[Stored data]
--- START ---

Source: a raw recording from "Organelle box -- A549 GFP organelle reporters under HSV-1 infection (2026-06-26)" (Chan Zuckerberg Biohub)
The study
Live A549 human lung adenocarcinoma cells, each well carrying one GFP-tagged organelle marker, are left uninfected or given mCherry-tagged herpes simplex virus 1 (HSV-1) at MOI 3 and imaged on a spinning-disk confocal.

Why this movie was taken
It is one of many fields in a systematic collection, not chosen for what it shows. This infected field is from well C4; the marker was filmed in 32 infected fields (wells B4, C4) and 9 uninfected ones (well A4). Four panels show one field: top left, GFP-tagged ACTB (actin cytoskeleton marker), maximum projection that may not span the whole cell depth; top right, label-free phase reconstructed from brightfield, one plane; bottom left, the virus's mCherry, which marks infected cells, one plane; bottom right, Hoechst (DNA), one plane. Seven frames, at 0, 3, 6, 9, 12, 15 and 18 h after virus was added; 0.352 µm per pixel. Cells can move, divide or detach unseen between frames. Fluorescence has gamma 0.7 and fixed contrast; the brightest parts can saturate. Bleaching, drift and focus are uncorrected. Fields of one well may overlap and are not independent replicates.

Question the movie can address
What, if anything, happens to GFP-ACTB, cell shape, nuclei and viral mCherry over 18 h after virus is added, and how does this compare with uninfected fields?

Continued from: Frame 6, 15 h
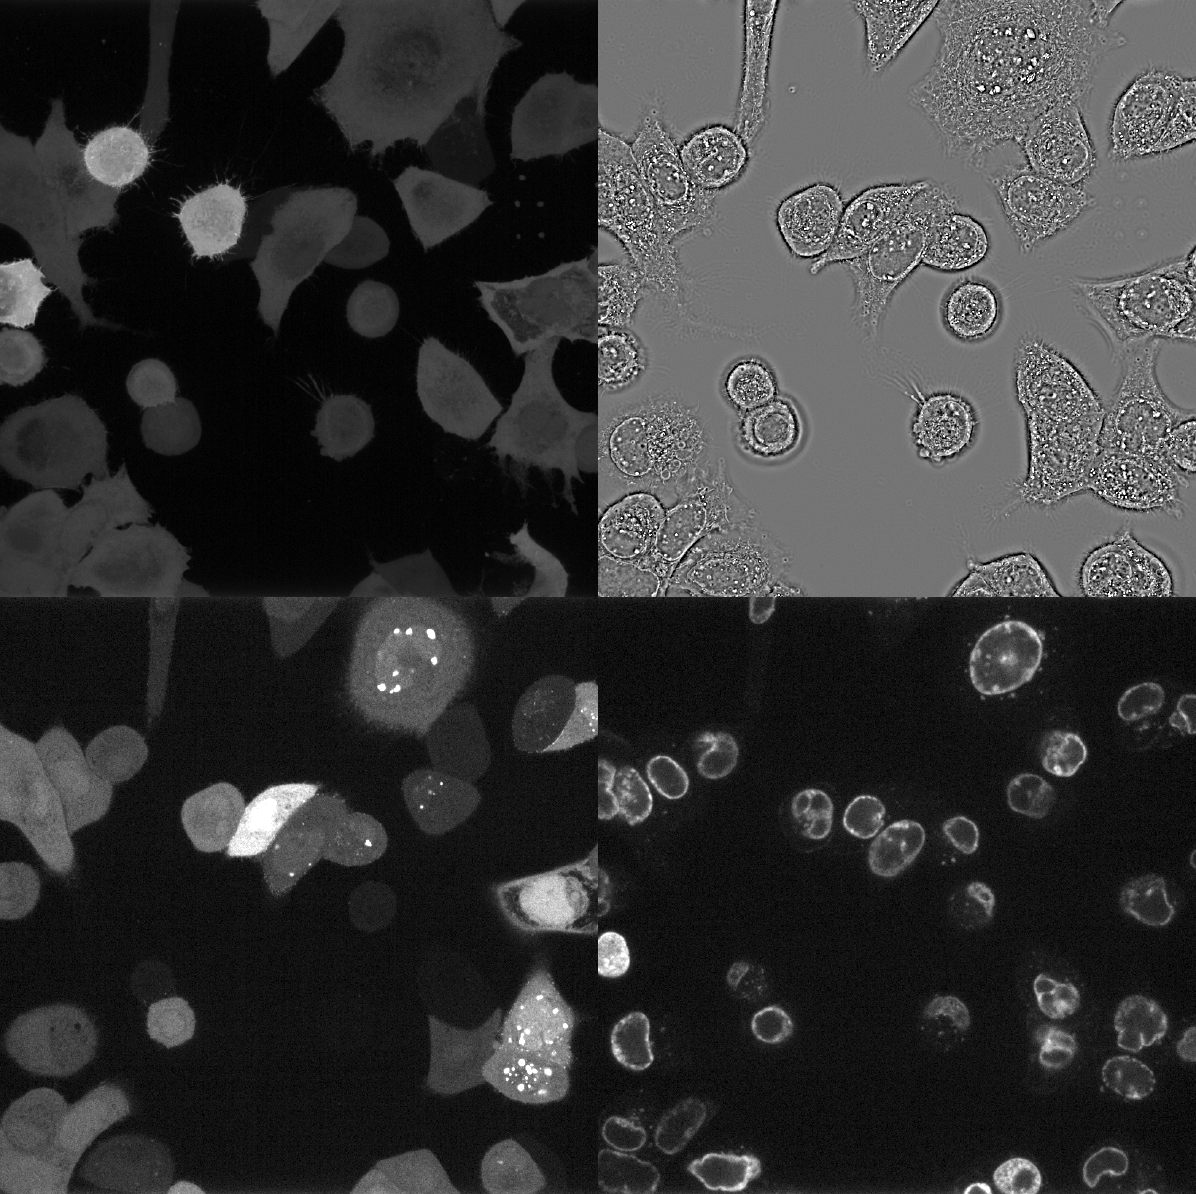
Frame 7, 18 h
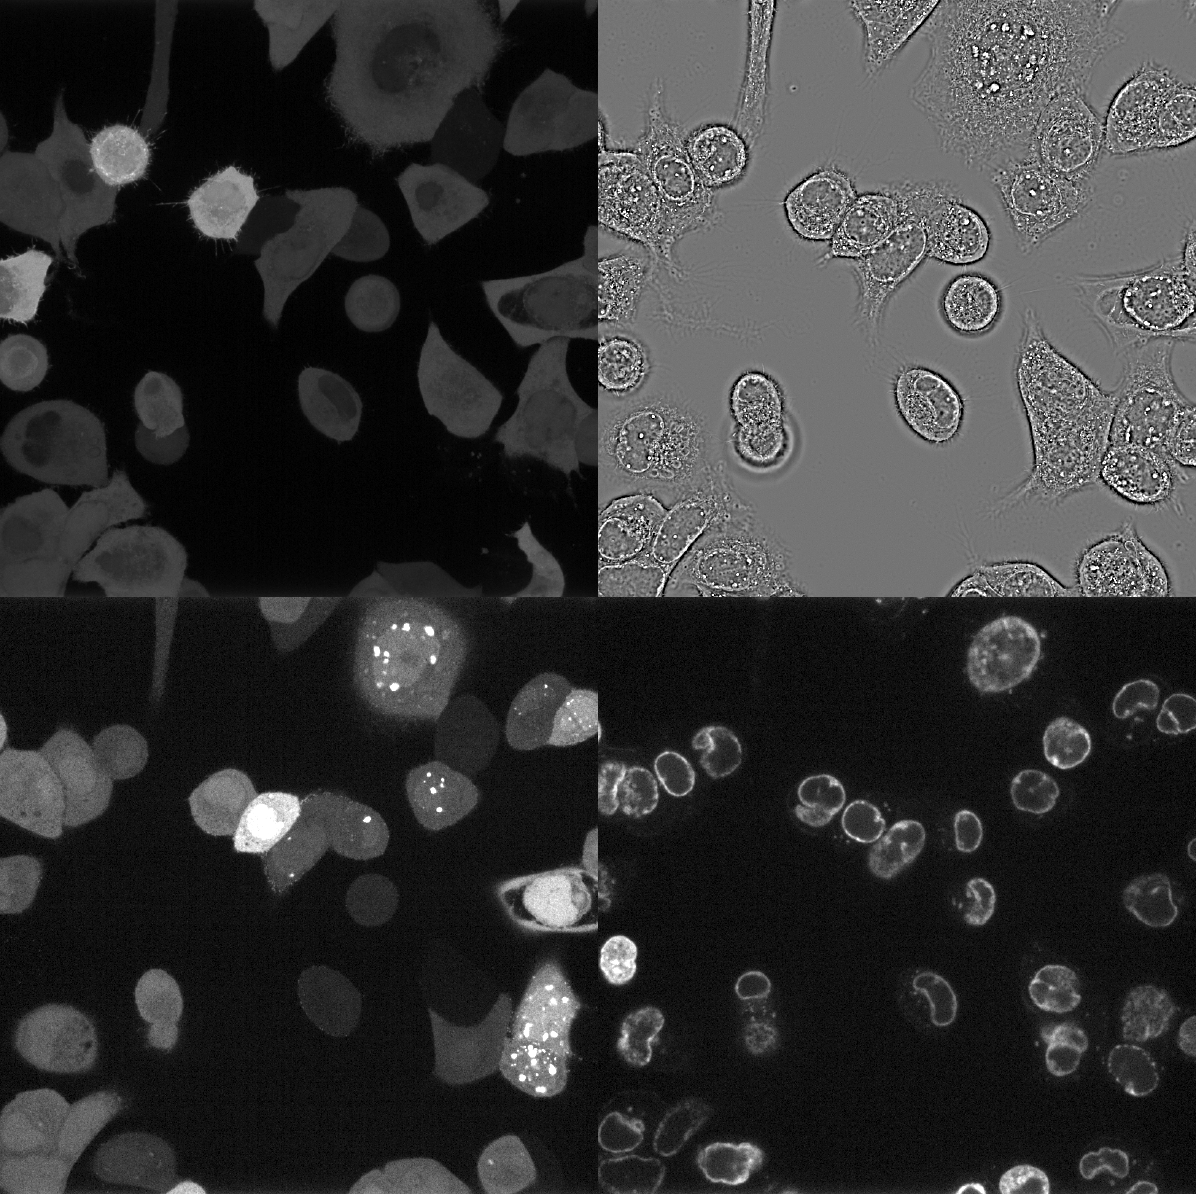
HSV-1 expression now becomes clear in one of the last apparently negative cells, while the field as a whole levels off. The central cell that collapsed by 15 h has relaxed into a smooth, only slightly larger oval with faint, diffuse mCherry, and its mottled nucleus has become a kidney-shaped Hoechst rim. It was therefore probably already infected below detection, so its earlier negative readings cannot be counted as uninfected behaviour. A round cell at the left edge, contracted since 6 h, still has no detectable mCherry and keeps a filled, textured nucleus, so rounding need not be followed by detectable viral expression.

Many early expressers, including the top cell and the trio's right and middle cells, change little from 15 h, whereas the late polygonal cell more than doubles its signal and its foci brighten. Different foci-rich and diffuse patterns persist, suggesting infection stage varies between cells. The right-edge cell keeps its clear zone around a bright nucleus.

GFP-ACTB remains mostly diffuse. One bright round cell becomes polygonal again while the other stays round. In the touching lower-left pair, the partner that was faint at 15 h now matches its neighbour in mCherry. Rapid expression or mixing could explain this, but GFP-ACTB stays unequal, favouring overlap or contact over complete fusion. Infection is widespread without obvious lysis, whereas uninfected fields remain spread, textured and still dividing.

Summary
HSV-1 delivers its DNA to the nucleus, where viral expression and replication reorganise the host cell. Meanwhile, A549 cells balance actomyosin contraction against adhesion to stay spread. At 0 h cells were mostly flat, GFP-ACTB was largely diffuse, chromatin was textured and mCherry was absent even in the brightest GFP cells, which argues against GFP bleed-through. By 3 h many cells had contracted, some leaving retraction fibres, before the reporter was detectable; cell cover fell from 84% of the field to 72% at 3 h and 59% at 6 h, then held. mCherry appeared faintly at 6 h, already as nuclear foci in one cell, rose about sevenfold by 9 h and levelled off by 15–18 h. Expression was staggered: the central cell became clearly positive only at 18 h, and one round cell at the left edge never did. Hoechst signal moved into nuclear rims from 6 h, probably because of expanding viral replication compartments, as in other HSV-1 work [PMC6832731]. Individual cells rounded and respread repeatedly, including positive ones, so actin-based shape control persisted. I saw no obvious lysis, though loss of cells between frames cannot be excluded.

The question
With uninfected fields, this movie now answers much of it. Three uninfected fields (one well, A4) stayed spread and gained cover, from 58–64% to 87–89%, kept textured nuclei, showed mitoses and had no mCherry. This field and two other infected fields (wells B4 and C4) all contracted by 3–6 h, developed nuclear rims and became mCherry-positive. In this field the nuclear centre-to-edge Hoechst ratio fell from about 1.4 to 0.7; uninfected values stayed at 1.3–1.9. Early contraction therefore goes with the infected wells, although cell by cell it matches mCherry poorly, and inoculum effects or the denser starting layers of infected fields are not separated from viral genes. GFP-ACTB stayed mainly diffuse, with rims, bundles and retraction fibres in some cells. Its exclusion from the nuclear area weakened (nucleus-to-surround ratio about 0.7 to 1.0; uninfected 0.5–0.8), but rounded cells stack cytoplasm over the nucleus in a projection, so nuclear entry of actin is not shown. GFP-ACTB brightness fell 27–31% in infected and 11–18% in uninfected fields; reduced host expression, bleaching and shape are not separable. HSV-1 is reported to lose filamentous actin late through its US3 kinase [PMC13431605], but GFP-ACTB does not separate filaments from monomer here.

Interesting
1. Hoechst rims form in cells with very faint mCherry: a round cell beside the bright pair at 6 h, and the central cell at 18 h. The first was clearly positive by 9 h. Chromatin displacement may therefore reveal infection before this reporter does. Moderate confidence; stain ICP4 or ICP8 and label viral DNA. No such rims appeared in uninfected fields.

2. mCherry patterns differ: the top cell keeps discrete nuclear foci from 9 to 18 h, many against the Hoechst rim, whereas the left trio cell goes from foci to a filled nucleus by 12 h, where saturation could hide foci. These could be replication stages or different infection outcomes. The difference is clear, its cause uncertain; image more often at lower exposure, identify the fusion protein, and test a viral polymerase inhibitor.

3. In the right-edge cell at 15–18 h, the bright mCherry oval largely coincides with the Hoechst nucleus, and the darker zone around it also lacks GFP-ACTB. One spread cell can be followed there from 6 h, so vacuolation or perinuclear swelling is more likely than one cell inside another. Moderate confidence; a z-stack with membrane and lamin labels would test it.

4. The dumbbell at 9 h began as two nuclei linked by a Hoechst thread at 3 h, before detectable mCherry, so it is probably a chromatin bridge from an earlier division and should not be counted as viral fusion. Denser time-lapse with a membrane label would settle whether the pair merged by 12 h.

--- END ---

▸ **Goal of the exercise**: Every line of the records containing the word "organelle" must appear in the answer.

▸ **Output for this exercise**:
Source: a raw recording from "Organelle box -- A549 GFP organelle reporters under HSV-1 infection (2026-06-26)" (Chan Zuckerberg Biohub)
Live A549 human lung adenocarcinoma cells, each well carrying one GFP-tagged organelle marker, are left uninfected or given mCherry-tagged herpes simplex virus 1 (HSV-1) at MOI 3 and imaged on a spinning-disk confocal.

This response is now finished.